Fitness First for Liberty’s Teacher of the Year
By EMILY RAMSEY
Managing Editor
LIFE-SIZED: Liberty Elementary’s Teacher of the Year, Kelli Collins, stands next to a picture of herself that sits at the school’s front doors. “In college, I knew I wanted to be a teacher, but I knew that being a classroom teacher would not work for me,” Collins says. “I needed to be jumping around and active with the kids.”
EMILY RAMSEY for GTR Newspapers
Liberty Elementary’s Teacher of the Year, Kelli Collins, doesn’t like to sit still for long. Collins teaches Physical Education and wouldn’t have it any other way.
“In college, I knew I wanted to be a teacher, but I knew that being a classroom teacher would not work for me,” she says. “I needed to be jumping around and active with the kids.”
Collins aims to bring a creative, unexpected element to her classes. “I’m always thinking outside of the box,” says Collins. She has been known to engage her students through math scavenger hunts and “Survivor” games; she has brought in sports pros, and had students create their own sports games.
“I believe children have to know how to throw and hit a ball, but I want to teach that in a different way,” she says.
Collins and fellow P.E. teacher Anthony Day have even helped students learn American history. When students perform jumping jacks, instead of counting, they recite the names of U.S. presidents. “Every child in school can recite the 44 presidents in order,” Collins says.
Her ultimate objective, nonetheless, is a simple one: to motivate and keep kids moving.
“When kids get older, P.E. is one of the first things to go,” she says. “For kids who don’t play sports, that’s it. They probably won’t go to the gym or just run for fun. I want to . . . show them all the options for physical activity.”
Collins recognizes one of the largest discouragements to physical activity is technology. “It can help in so many ways, but kids spend so much time indoors instead of running and playing,” she says. “I’m trying to bring that joy back into P.E. so that when they go home they want to run and do some of the things we do in class.”

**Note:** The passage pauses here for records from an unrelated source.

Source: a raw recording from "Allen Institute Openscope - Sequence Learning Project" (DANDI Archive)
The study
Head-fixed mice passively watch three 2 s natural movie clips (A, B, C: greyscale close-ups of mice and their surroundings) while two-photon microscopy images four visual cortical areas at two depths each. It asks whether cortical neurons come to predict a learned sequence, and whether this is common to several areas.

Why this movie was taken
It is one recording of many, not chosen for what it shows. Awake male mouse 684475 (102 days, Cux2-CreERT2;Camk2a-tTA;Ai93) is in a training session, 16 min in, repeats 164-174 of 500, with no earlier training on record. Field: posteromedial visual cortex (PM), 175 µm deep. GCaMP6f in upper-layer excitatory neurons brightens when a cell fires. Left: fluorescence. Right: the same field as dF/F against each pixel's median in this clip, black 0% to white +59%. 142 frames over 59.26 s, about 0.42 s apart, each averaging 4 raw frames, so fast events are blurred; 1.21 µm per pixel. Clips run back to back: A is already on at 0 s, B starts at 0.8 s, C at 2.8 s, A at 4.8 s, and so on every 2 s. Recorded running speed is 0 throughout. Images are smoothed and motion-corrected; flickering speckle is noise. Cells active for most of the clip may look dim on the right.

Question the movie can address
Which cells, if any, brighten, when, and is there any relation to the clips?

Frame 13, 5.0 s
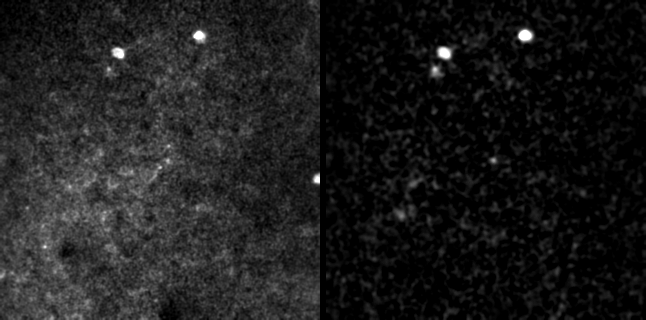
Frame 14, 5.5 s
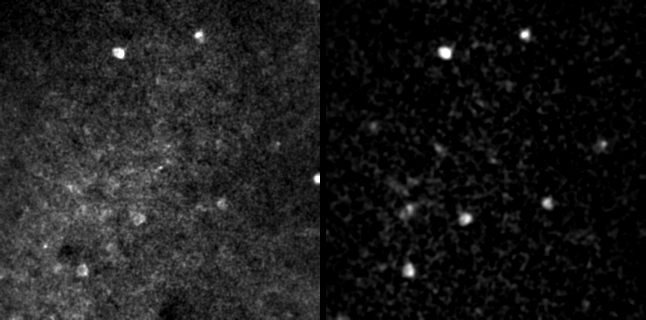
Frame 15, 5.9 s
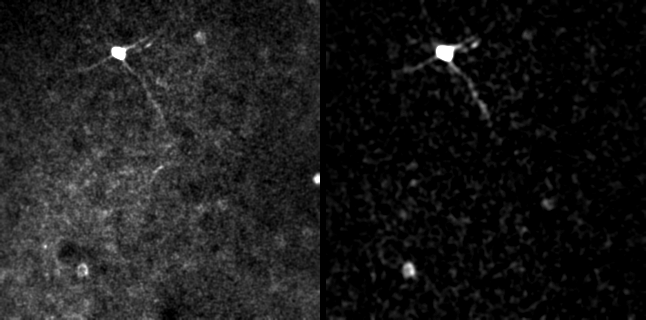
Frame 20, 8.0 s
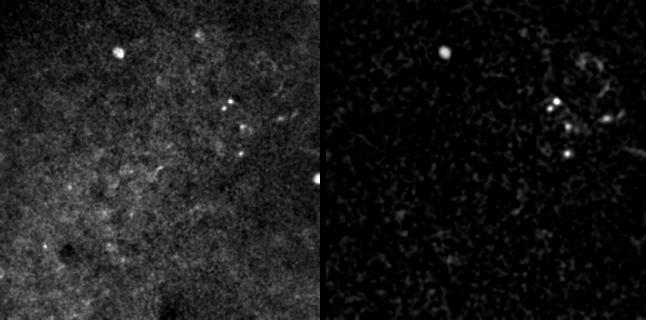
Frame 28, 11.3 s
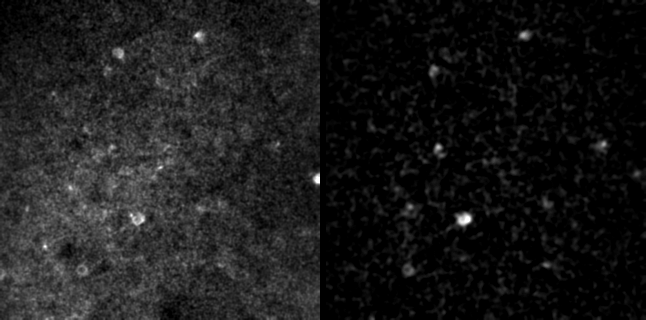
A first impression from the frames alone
Two cells of the boundary relay fail in the same cycles, unlike the other cells. By the notes, the small soma lit at A onset in eight of ten cycles (5.0, 10.9, 17.2, 23.1, 29.0, 35.3, 47.1, 53.0 s). The C-to-A neuron fired strongly before or at those same eight boundaries. Both failed at 40.8 s. At the last boundary the C-to-A neuron was weak for one frame (58.8 s) and the small soma was not lit by 59.3 s. The summary stresses that cells fail in different cycles, but this pair appears matched trial by trial. If real, late-C firing and the early-A response share an input or a local gate, or the first helps drive the second. The small soma stays near A onset while the C-to-A neuron begins anywhere from about 0.4 to 1.2 s earlier, so simple monosynaptic relay is unlikely and a shared excitability is more plausible. There are only two shared failures, and the last A is cut short, so this could be chance.

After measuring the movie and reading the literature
Two cells' shared failures did not recur
Two neurons in a mouse visual area were silent or weak on the same two of ten repeats of a movie sequence, but when the same cells were found again five days later the match did not recur, so chance is the simplest explanation, although weak shared excitability remains untested.

First, what could not be tested: the claim needs trial-by-trial correlation over all 500 repeats with pupil and eye position. Here there are ten cycles per clip and no eye data. The one replication available came out against it.

In posteromedial visual cortex, one neuron brightens late in clip C and a smaller cell just after A begins. The small cell responded in 8 of 10 cycles and was dark at 40.8 and 58.8 s. The late-C cell failed at 40.8 s and was weak (28%), not silent, at 58.8 s, where the excerpt ends at +0.46 s. So the match is one clean shared failure plus one partial. Motion, focus and brightness do not explain it; four-frame averaging could hide single spikes.

Is it special to this pair? Evidence is mixed. Its correlation (0.41, p=0.24) ranks 15th of 28 pairs, and 6 of 8 measured cells were low at 40.8 s. Yet with failure defined as below 40% of maximum, only this pair matches exactly, and shuffling produces any exact match in just 2.85% of cases. At 22.8 s the other six cells were low while both of these fired. With cuts of 10 to 20% the match is no longer exact.

The same two cells are found in two later movies. In training session 3, the late-C cell was silent at 20.8 s while the small cell fired 31%. Pooling both training clips gives 17 cycles with both, 1 with neither and 1 of each alone (p=0.195); pooled rank correlation is +0.30 (p=0.10). A weak positive correlation therefore remains possible.

In random order, clip A after grey drove the small cell in 2 of 2 cases without the late-C cell. The late-C cell fired in 10 of 10 fully seen C clips, and in the 7 not followed by A the small cell stayed dark. That argues against one cell driving or gating the other. It does not test shared excitability; the three C-to-A transitions there even rank alike (1 in 6 by chance). Firing-cycle amplitudes show no correlation, but the late-C cell is saturated at its peaks, so this is weak evidence.

Seen: two clip-locked, unreliable cells, with a match that did not recur in the one testable movie. Inferred: coincidence (about 65%), or partly shared gain (about 27%). Cause is untested, and the claim covers only these two cells in one mouse. Unreliable, well-timed movie responses (PMC8397750) and shared gain (PMC4534383) are both known. No source paper was found, and the record reports no such pair. Nothing new is established.

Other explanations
1. Gain, arousal or eye position shared by part of the population, about 27%. For: 6 of 8 cells low at 40.8 s; pooled rho +0.30. Against: n82 (57%) and n221b (42%) responded at 40.8 s; at 22.8 s six cells were low but the pair fired; not significant. Untested: pupil and eye position.
2. Pair-specific shared input or excitability in session 1, about 6%. For: exact match at the 40% cut. Against: one clean dissociation in session 3; 28% response at 58.8 s.
3. The C-to-A neuron drives or is needed by the small soma, about 1%. Against: 2 of 2 A-after-grey responses without it; 7 of 7 late-C responses not followed by A without small-soma firing; variable lag.
4. Artefact, about 1%. Focus and motion excluded as far as measured. Averaging four raw frames and smoothing could hide a single-spike response, so "failure" means no visible transient. Excerpting truncates the last cycle and, with only ten cycles, invites coincidence. Neither makes the 40.8 s failure.

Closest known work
Nearest: PMC8397750 (Xia 2021; opened, passages). Same: mouse visual cortex cells answer repeated natural movies in sparse, well-timed but stochastic episodes. Differs: V1, GCaMP6s, across weeks, and no matched pair in the passages read.
PMC4534383 (The Nature of Shared Cortical Variability, 2015; opened, passages). Same: shared multiplicative and additive fluctuations across a population, also in awake mouse V1. Differs: gratings and electrodes, V1.
PMC4725109 (Schulz 2015; opened, passages): noise correlations of 22,705 cat V1 pairs depend on distance, tuning, firing rate, spike width and isolation. Differs: anaesthetised cat.
PMC10849505 (abstract only): sequence learning and omitted stimuli in mouse V1.
Left as new: nothing established; only an unreplicated match in PM.

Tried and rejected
Focus, motion and brightness: rejected. Global silence at 40.8 s: rejected, two cells respond. My earlier statements that a match among 28 pairs is expected, that both later movies show a double dissociation, and that firing-cycle amplitudes are unrelated were too strong and are withdrawn or narrowed after a check. The 26.8 s cycle of session 3 (small soma 9%, about 3 noise SD) is a weak response, not a dissociation. Stray events against strict tuning: C-to-A neuron 59% at 40.3 to 40.8 s in grey before C; small soma 14% at 37.4 s in clip B (main) and 10% at 6.3 s in grey. Checks hit script errors; missing parts were rerun.

Besides encouraging healthy living, physical activity is also a way to help students gain direction in their lives, Collins believes. “If it wasn’t for organized sports I could have been lost,” she says. During high school and college, Collins played tennis. At the beginning of February, she will be inducted into Northeastern State University’s Athletic Hall of Fame for having the most women’s singles wins in school history at the time of her graduation.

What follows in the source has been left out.